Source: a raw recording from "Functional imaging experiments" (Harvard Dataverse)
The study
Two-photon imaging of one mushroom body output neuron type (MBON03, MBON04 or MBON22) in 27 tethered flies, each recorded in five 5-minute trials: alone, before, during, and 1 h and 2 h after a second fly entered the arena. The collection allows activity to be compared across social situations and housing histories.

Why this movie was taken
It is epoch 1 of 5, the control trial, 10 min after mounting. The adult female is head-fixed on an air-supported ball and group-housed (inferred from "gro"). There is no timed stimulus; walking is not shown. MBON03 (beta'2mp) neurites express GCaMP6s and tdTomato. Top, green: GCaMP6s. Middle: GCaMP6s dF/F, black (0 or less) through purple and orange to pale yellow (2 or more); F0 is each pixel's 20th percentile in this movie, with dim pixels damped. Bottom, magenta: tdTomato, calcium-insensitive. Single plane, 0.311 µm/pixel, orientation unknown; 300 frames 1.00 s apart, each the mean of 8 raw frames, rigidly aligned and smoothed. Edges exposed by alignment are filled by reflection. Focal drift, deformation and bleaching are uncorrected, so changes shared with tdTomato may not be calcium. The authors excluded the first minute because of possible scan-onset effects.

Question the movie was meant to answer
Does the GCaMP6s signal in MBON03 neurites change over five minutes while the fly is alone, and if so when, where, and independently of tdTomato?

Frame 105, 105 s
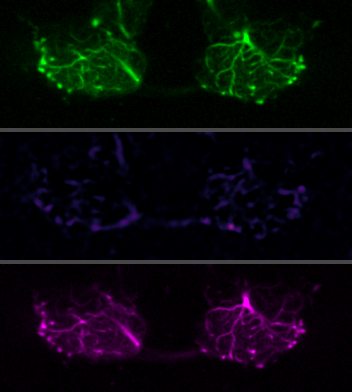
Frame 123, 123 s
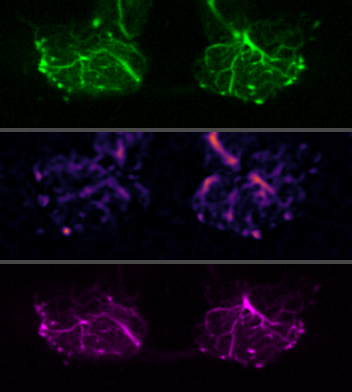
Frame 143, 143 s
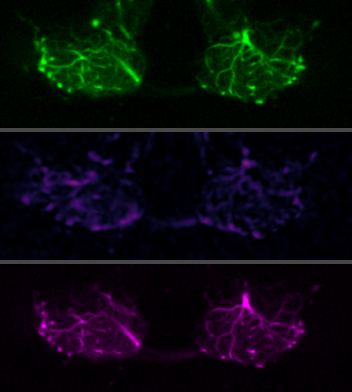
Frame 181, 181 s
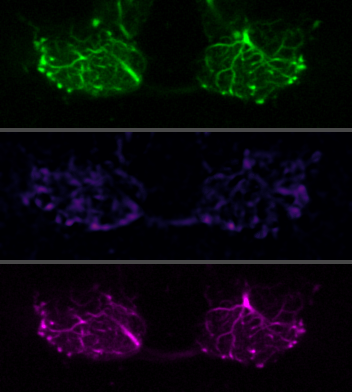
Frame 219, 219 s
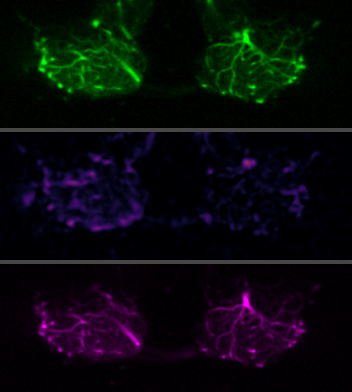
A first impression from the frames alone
The two MBON03 arbors rise and fall together for seconds without any stimulus, while tdTomato stays nearly flat. Seen: both interiors fill and empty diffusely together. GCaMP6s changes 11-17% at 130-140 s and between 197 and 213 s with nearly the same tdTomato layout. Over the trial the sides correlate at about 0.55 with no lag at one-second sampling, even after removing what tdTomato predicts. Established: each hemisphere has its own MBON03, so shared Kenyon cell drive, dopamine or behavioural state is the natural candidate. Inference: the signal may be global spontaneous drive. GFP-based sensors are also pH-sensitive, so a shared brain pH or CO2 fluctuation could give the same diffuse, bilateral, tdTomato-independent pattern.

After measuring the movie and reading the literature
Left and right MBON03 arbors often fluctuate together
In one fly given no timed stimulus, the calcium-sensor signals of the left and right branches of a memory-output neuron type often rise and fall together over a few seconds, in 5 of 5 recordings of that fly, and image movement does not explain it, but about half of the individual swings are not clearly shared.

MBON03 is one output neuron per hemisphere, with dendrites in the opposite lobe. The first reader saw its two arbors brighten and dim together in an unstimulated fly while tdTomato stayed nearly flat. That is there, but it is partial. The tests that would settle the cause (a calcium-insensitive green sensor, walking, other flies) could not be run.

Between frames 130 and 136 green falls 11.6% left and 10.4% right, then recovers 13.0% and 9.7% by frame 140; tdTomato moves by at most 2.3%. Frames 197 and 213 are a poor example: focus changes and tdTomato drops 5% on the right.

Focus is the main danger, since detrended tdTomato also correlates between sides, at 0.65. After cross-validated removal of tdTomato brightness and image shape, green still correlates at 0.57 at zero lag (shift-null maximum 0.32), and at 0.62-0.69 in four of four other recordings of the same fly. When the correction is built from half the pixels and tested on the other half, green gives 0.59-0.73; tdTomato treated as the signal gives -0.06 to 0.26 with about a tenth of the amplitude, and an injected 5% signal is recovered. Left and right from mismatched recordings give 0.10 on average, at most 0.33.

The sharing is incomplete. In this movie 13 of 28 left and 14 of 27 right excursions were matched on the other side; over five movies, 86 of 154 and 83 of 152. About a fifth went the opposite way. Within this trial the correlation ranges from 0.37 to 0.85.

Nearly every arbor pixel follows the opposite arbor; dark background does not. The neurite entering from the top follows less than thick arbor branches in 10 of 10 comparisons, with separated intervals in 5; but it and the haze around it still follow in 4 of 10 each. This speaks against laser gain and mildly against brain-wide pH. Local pH is open.

The best explanation is partly shared ongoing calcium activity (about 70%). Its source is inferred: dopamine neurons mostly innervate both sides, and walking activates much of the fly brain, but my image-motion proxy showed no consistent link.

The record says nothing about left-right correlation and the paper could not be found. Ten narrow searches turned up no report of resting left-right correlation in MBON03. The nearest paper opened, PMC10168698, makes bilateral ongoing activity expected. What remains is a modest new case in one fly, with a practical point: hemispheres sometimes counted as independent may not be.

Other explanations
1. Leftover focus/motion artefact as the whole cause, about 8%. For: tdTomato is correlated between sides (0.18-0.65 detrended), tdTomato shape predicts up to 85-89% of green in the 2 h movie, tdTomato pseudo-signal keeps r=0.26 in this movie, and peaks at 159-161 here and 215 in the 2 h movie sit on tdTomato dips. Against: that pseudo-signal has SD 0.6% against 4-6% for green and r near 0 in the other four movies; effect survives calm, matched and sharpness-corrected tests.
2. Shared pH/CO2 or other sensor-level change, about 15%. For: diffuse, bilateral, independent of tdTomato; haze and neurite also follow in 4 of 10 cases each. Against: lower gain in the neurite in 10 of 10, clearly in 5 of 10. Local pH change with neuropil activity is not excluded. No GFP control exists.
3. Laser/detector gain or stray light, <3%. Against: flat background, calm-frame tdTomato does not follow enough.
4. One labelled cell in both arbors (off-target MBON-beta'2mp_bilateral), about 4%. MB002B labelled extra MBONs with some reporters; the driver here is not stated in the record. The visible commissure has low gain (0.07-0.22).

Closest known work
Nearest opened: PMC10168698 (Aimon 2023; passages read). Same: unstimulated, widespread calcium co-activation tied to walking, with a list of components that includes Beta2/Beta'2; it also cites mushroom-body dopamine neurons that follow walking. Differs: not MBON03, organised around walking, no left-right correlation of one MBON type in the passages read. Left as new: only the measured left-right co-fluctuation in MBON03 at rest, in one fly.
PMC4273437 (Aso 2014; passages): anatomy; one cell per hemisphere, dopamine neurons mostly bilateral within a compartment.
PMC4416108 (Owald 2015; passages): odour responses of M4/6 neurons, hemispheres treated as independent n.
PMC12889419 (larval preprint; opening passages): larval, odour-evoked; symmetric modulatory inputs, some lateralised MBONs.
Not opened, from memory, leads only: Cohn 2015, Hige 2015, Mann 2017, Zolin 2021.

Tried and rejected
Raw L-R correlation (0.56) as evidence: rejected, tdTomato L-R is 0.95 raw. Green/red ratio correlation (0.65-0.89): rejected, tdTomato bleaching creates it. Motion-triggered and motion cross-correlation: no consistent effect. Red gain near zero in a check: uninformative by construction. Strict confinement to the arbor: rejected, neurite and haze gains exceed zero in 4 of 10 each. My first version misreported which neurite intervals separate; corrected here. Green-to-red bleed-through: left calm slope 0.15-0.16 in 5 of 5 movies, right 0.01-0.16, so possible but not shown. Frames 265-270 are misregistered; frames 263-300 were excluded in the main movie. 197 v 213 is a weak example.
Could processing have made it? Averaging 8 raw frames and smoothing cannot couple arbors some 50 pixels apart in green without doing so in tdTomato; both sides lie in the same frames, so lags under 1 s are invisible. Rigid alignment is estimated on tdTomato and applies to both sides; the tdTomato pseudo-signal control bounds that error at SD about 0.6%. The dF/F panel exaggerates edges under focus change and was not used for any number.

________

Exercise: In the entries above, tally the lines that hold the string "imaging" and give only the count.

Output for this exercise: 2